══ Supplied data
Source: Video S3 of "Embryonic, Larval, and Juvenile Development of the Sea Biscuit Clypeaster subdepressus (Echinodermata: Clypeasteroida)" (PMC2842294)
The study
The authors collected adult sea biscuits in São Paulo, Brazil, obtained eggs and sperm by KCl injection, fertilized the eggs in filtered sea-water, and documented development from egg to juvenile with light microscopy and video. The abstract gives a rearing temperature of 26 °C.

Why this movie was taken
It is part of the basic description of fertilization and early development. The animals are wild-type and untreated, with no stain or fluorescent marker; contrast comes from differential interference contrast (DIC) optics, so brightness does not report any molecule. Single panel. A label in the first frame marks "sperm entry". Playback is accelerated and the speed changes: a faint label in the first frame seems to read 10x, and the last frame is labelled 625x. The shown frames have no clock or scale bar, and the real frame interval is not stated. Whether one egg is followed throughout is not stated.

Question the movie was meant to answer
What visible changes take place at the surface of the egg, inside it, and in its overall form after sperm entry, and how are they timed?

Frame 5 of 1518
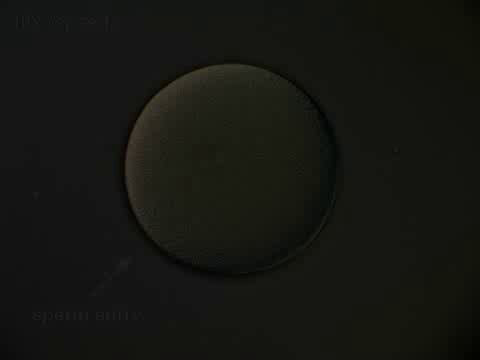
This is a single sea biscuit egg at the moment of fertilization, one large cell that must block further sperm and start dividing. In echinoids generally, the spawned egg has already finished meiosis and carries a haploid pronucleus. A thin vitelline layer lies against its plasma membrane, with thousands of cortical granules docked beneath and a jelly coat outside. Sperm fusion triggers a calcium wave from the entry point, and the granules secrete proteases, peroxidase and other material that detach, lift and harden the vitelline layer into the fertilization envelope. Inside, the sperm centrioles organize an aster that brings the pronuclei together before mitosis and cleavage. The movie tests how much of this sequence shows in an unlabelled egg: where the surface reaction begins, how it spreads, and when the interior and overall form change.

At present the egg still looks unreacted. It is round and smooth-edged, with evenly fine cytoplasm, and no envelope is clearly raised; the thin line along the margin opposite the marked entry site could be the vitelline layer or just DIC edge shading. The arrow marks where sperm entry occurs, but neither a sperm nor a fertilization cone can be resolved in this dim frame, and neither can a pronucleus.

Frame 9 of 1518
════
→ **Goal of the exercise**:
Please give again only the lines from the one containing "Question the movie was meant to answer" through the last line of the entries above, exactly as they stand and without pictures.

→ **Answer to this exercise**:
Question the movie was meant to answer
What visible changes take place at the surface of the egg, inside it, and in its overall form after sperm entry, and how are they timed?

Frame 5 of 1518
This is a single sea biscuit egg at the moment of fertilization, one large cell that must block further sperm and start dividing. In echinoids generally, the spawned egg has already finished meiosis and carries a haploid pronucleus. A thin vitelline layer lies against its plasma membrane, with thousands of cortical granules docked beneath and a jelly coat outside. Sperm fusion triggers a calcium wave from the entry point, and the granules secrete proteases, peroxidase and other material that detach, lift and harden the vitelline layer into the fertilization envelope. Inside, the sperm centrioles organize an aster that brings the pronuclei together before mitosis and cleavage. The movie tests how much of this sequence shows in an unlabelled egg: where the surface reaction begins, how it spreads, and when the interior and overall form change.

At present the egg still looks unreacted. It is round and smooth-edged, with evenly fine cytoplasm, and no envelope is clearly raised; the thin line along the margin opposite the marked entry site could be the vitelline layer or just DIC edge shading. The arrow marks where sperm entry occurs, but neither a sperm nor a fertilization cone can be resolved in this dim frame, and neither can a pronucleus.

Frame 9 of 1518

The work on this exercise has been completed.